First Trojan for iPhone discovered in the wild

By Ed Oswald, BetaNews

January 9, 2008, 12:04 PM

F-Secure said that it had uncovered the first Trojan horse for the iPhone, which seems to erase user's files in their /bin directory.

Standard iPhone users have nothing to worry about. However, those who have opened up their phones (both locked and unlocked) to install third-party applications are at risk for the exploit.

According to the security firm, the Trojan masks itself as an update to 'Erica's Utilities' and is titled '113prep,' in apparent reference to the upcoming firmware update. Once installed, it does nothing more than display the word 'shoes,' but behind the scenes it is busy deleting all files in the users /bin directory.

This action will break legitimate applications and essentially brick the iPhone. It is not clear if a system restore would be able to reverse the damage done. Additionally, with modifications done to the phone, that would mean taking the phone to the Genius Bar would not be an option either: Apple is refusing to fix modified phones.

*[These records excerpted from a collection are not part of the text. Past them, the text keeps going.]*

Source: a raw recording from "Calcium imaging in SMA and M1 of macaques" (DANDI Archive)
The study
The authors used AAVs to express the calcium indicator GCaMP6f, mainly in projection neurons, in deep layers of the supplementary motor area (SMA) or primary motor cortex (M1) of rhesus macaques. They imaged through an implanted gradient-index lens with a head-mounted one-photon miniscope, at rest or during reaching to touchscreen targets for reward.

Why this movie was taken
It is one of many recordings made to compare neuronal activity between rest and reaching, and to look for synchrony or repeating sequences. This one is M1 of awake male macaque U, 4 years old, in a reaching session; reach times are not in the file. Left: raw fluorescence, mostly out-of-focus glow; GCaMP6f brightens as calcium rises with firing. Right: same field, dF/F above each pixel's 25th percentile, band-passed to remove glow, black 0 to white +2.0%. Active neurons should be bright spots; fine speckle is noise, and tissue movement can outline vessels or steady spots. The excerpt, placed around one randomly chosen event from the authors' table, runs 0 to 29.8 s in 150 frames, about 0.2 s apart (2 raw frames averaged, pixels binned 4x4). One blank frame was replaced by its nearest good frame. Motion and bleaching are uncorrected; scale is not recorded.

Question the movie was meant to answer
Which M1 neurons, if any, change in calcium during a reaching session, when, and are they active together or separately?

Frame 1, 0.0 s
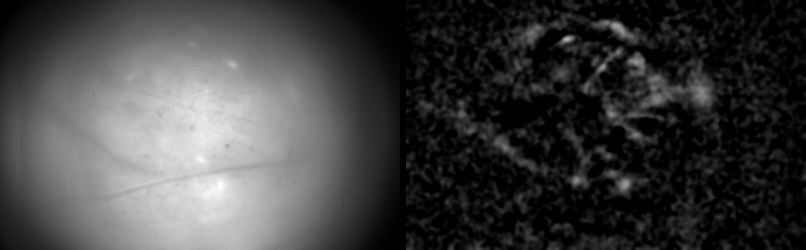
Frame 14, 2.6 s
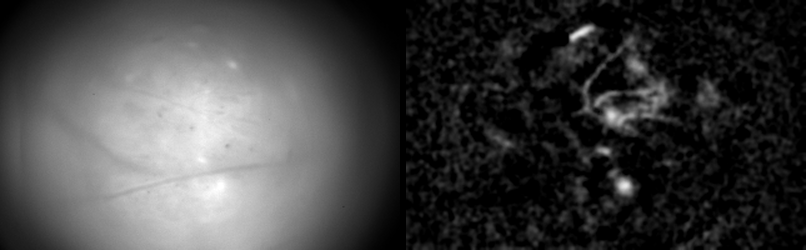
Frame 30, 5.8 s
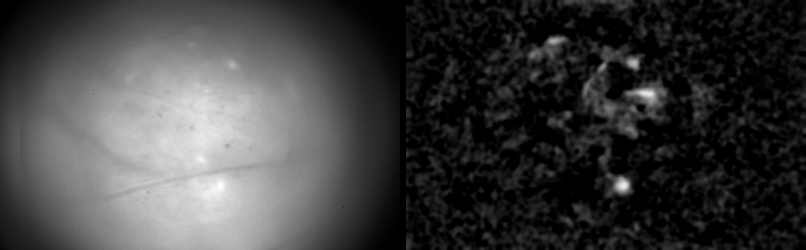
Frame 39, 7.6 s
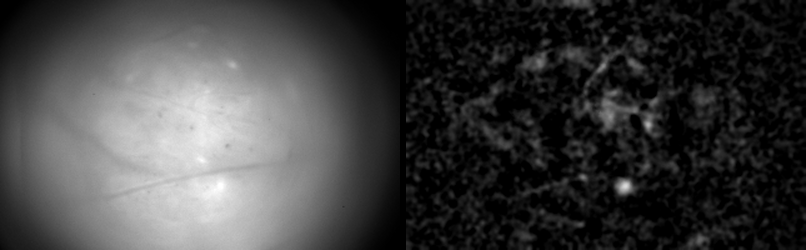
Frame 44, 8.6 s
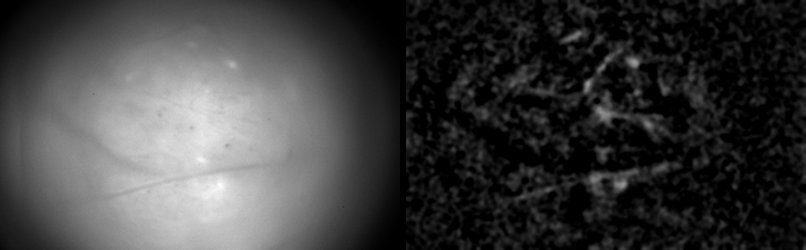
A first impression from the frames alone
A capillary seems to switch state: a steady bright line for about 20 s, then a dark band for several seconds. Seen: this segment is a thin bright line in nearly every sampled view from 0 to about 20.4 s. It breaks up at 21.2 s, and its place is mostly a dark band in views from about 22.8 to 28.8 s. Raw fluorescence also shows fine dark curved vessels better at 27.8-28.8 s, and a thin bright line partly returns by 29.8 s. The notes dated the darkening to 27.0 s, but the sheets suggest it begins several seconds earlier. Known: haemoglobin absorbs excitation and emission light, and red cells divide unevenly at capillary branches. Inference: the segment may have been poor in red cells for about 20 s, then refilled, as after a stall or rerouting at a branch. A slow focus change is the main rival. The 25th-percentile baseline sets the zero level but cannot by itself create a step.

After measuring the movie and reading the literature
Two brain capillaries seem to trade blood cells
Once in a 30-second movie of monkey motor cortex, a nearly invisible capillary filled, apparently with red blood cells, from one end, stayed dark for about 8 seconds and began clearing from the same end, while a capillary crossing it changed the opposite way at nearly the same times.

Not testable here, and said first: there is no plasma dye, the two vessels' connection is unseen, and only one event exists. The claim below covers one capillary and one crossing partner among eight traced paths, in one of six movies.

A slanting capillary in this motor-cortex field does change state. In raw fluorescence it is almost invisible for 20 s, then becomes a clear dark line. Its contrast moves from -0.86% (sd 0.11) to -1.95%; with ends excluded the step is -1.37%, against sd 0.10% for 150 random placements of the same path. The 'bright line' in the processed panel is largely a display effect, because its zero level lies in or near the vessel's dark state.

The best evidence for blood is movement along the vessel. Darkness enters at the upper right near 20.2 s and reaches the lower end about 1.4 s later (r = 0.98 over 13 positions). Near 29 s it begins to clear from the same end. Fine-structure contrast elsewhere is unchanged and shifts stay under 0.3 px, which fails the focus rival's own test. Other capillaries carry moving streaks, so passing blood is visible in this preparation. That the dark material is red cells is inferred.

A crossing capillary brightens near 20 s and darkens again at 29.0 s, and a map of this time course is dominated by these two lines with opposite sign. The simplest reading is that cells were diverted from one to the other. I put this at 60%.

Evidence against: the clearing spans 3-4 frames, with poor fits and none at the two lowest positions; the crossing vessel has no clean front and scattered onset times; the two traces correlate +0.27 before the event; three other thin vessels also darken later, though at other times. Streaks inside the dark segment were not resolved. The partner was chosen after the fact.

Processing: averaging two raw frames and binning 4x4 blur the edges but cannot make a travelling edge or a 45-frame state. The one replaced blank frame could shift a transition by about one frame. Excerpting matters more: it hides how long the pale state began before, whether the vessel fully recovers, and how often this happens. It was centred on a neural event, not on this one.

It did not recur in 0 of 5 other movies; in the one that seems to show the same field, with a moderate match of 0.34, the segment stays pale.

The source paper discards vessel-like profiles and does not discuss blood flow in the passages read. The nearest opened paper, PMC12340613, describes stalls with redistribution in mouse cortex; models allow alternating supply at branches. What is left as new is a single dye-free example in awake macaque, beside an implant.

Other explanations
1. Focus change (first reader's main rival). Its refutation test was run: fine-structure contrast is 0.0082 in frames 1-95, 0.0082 in 113-144, 0.0083 in 147-150 (sd 0.0001), the large vessel stays at -5.47%, the edge travels, and two crossing vessels change oppositely. For: later darkening of three other thin vessels. About 3%.
2. Lateral motion. Shifts under 0.3 px and similar in both states; correlation with the segment 0.25 and -0.18. Under 2%.
3. Baseline or band-pass artefact. Explains the apparent bright line; the step is in the raw panel. As cause of the step under 1%.
4. Calcium in a dendrite or axon. For: a thin line in GCaMP tissue. Against: a dark line below its surroundings, moving edge over more than a second. About 3%.
5. Narrowing and reopening of the vessel. Not separable at this resolution; possible upstream cause, about 15% as contributor.
6. Cells stationary during the dark phase (a stall of the dark column). For: banding and no streaks. Against: it arrives and leaves as a moving edge; a dense flowing train would look the same. About 30%, a sub-case of the best explanation.
7. Two independent capillary events. For: partner chosen after the fact, so the random-path test does not correct for selection; on-times differ by 1-3 frames or more by position; other vessels also change. Against: both transitions match in time and opposite sign. About 35%.

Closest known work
NEAREST, opened: PMC12340613. Awake mouse cortex, two-photon red-cell flux and oxygen around brief capillary stalls; measured neighbours lose little flux on average (4%), a few gain, discussed as redistribution. Same: transient capillary change with opposite change in some neighbours. Differs: mouse, dye; there flux stops, here a pale capillary fills with a visible front. Left as new: one dye-free example in awake macaque deep M1 with a filling edge and an opposite change in a crossing capillary.
PMC10495839 (opened): Bessel two-photon; most stalls under 8 s. Same time scale; stationary shadows, not filling fronts.
PMC6750893 (opened): mouse cortex measurements and simulation; alternating red-cell supply gives negatively correlated daughter velocities, transients little known. Same idea in simulation; no imaged switch in the passages read.
PMC9270315 (opened): model of self-sustained flow and haematocrit oscillation with a redundant vessel, citing earlier in vivo and in vitro oscillations (not opened).
PMC9036719 (opened): mouse miniscope and GRIN lens, red-cell streaks and non-perfused new vessels after injury, with dye; no switching in the passages read.
PMC8382832 (opened): macaque V1 microendoscopy; vessels used for alignment.
PMC7571285, PMC5114676 (not opened, abstracts): red-cell partitioning in artificial networks.

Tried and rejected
Focus, lateral motion and filter artefact tested and rejected as the main cause. Lagged correlation for moving cells: positive in hairpin and top vessel, inconclusive in the segment. Following the front past the branch: a bright slug at about frames 108-116 and darkening after about 120, not clean. Front in the crossing vessel: not shown. Other movies: 0 of 5; the first processing run gave no output and was redone.
Not run: a selection-corrected test of the two-vessel coincidence; which frame was the replaced blank one; the rest of the recording (only raw frames 1386-1685 of 4747 are here); speed in micrometres and relation to reaching (no scale or reach times). The last search was refused.

Likely anyone who is to have been affected has already been: After the application was discovered by Modmyiphone.com, the site was taken offline. According to F-Secure, the application was created by a 11-year-old developer who was tinkering with XML code.

"Next time it might be someone else with more skills and with specific target," Jarno wrote on the F-Secure blog. "Hopefully this serves as a warning for those who have opened their iPhones using a security hole in the system and then installing unverified software without a second thought to what they are doing."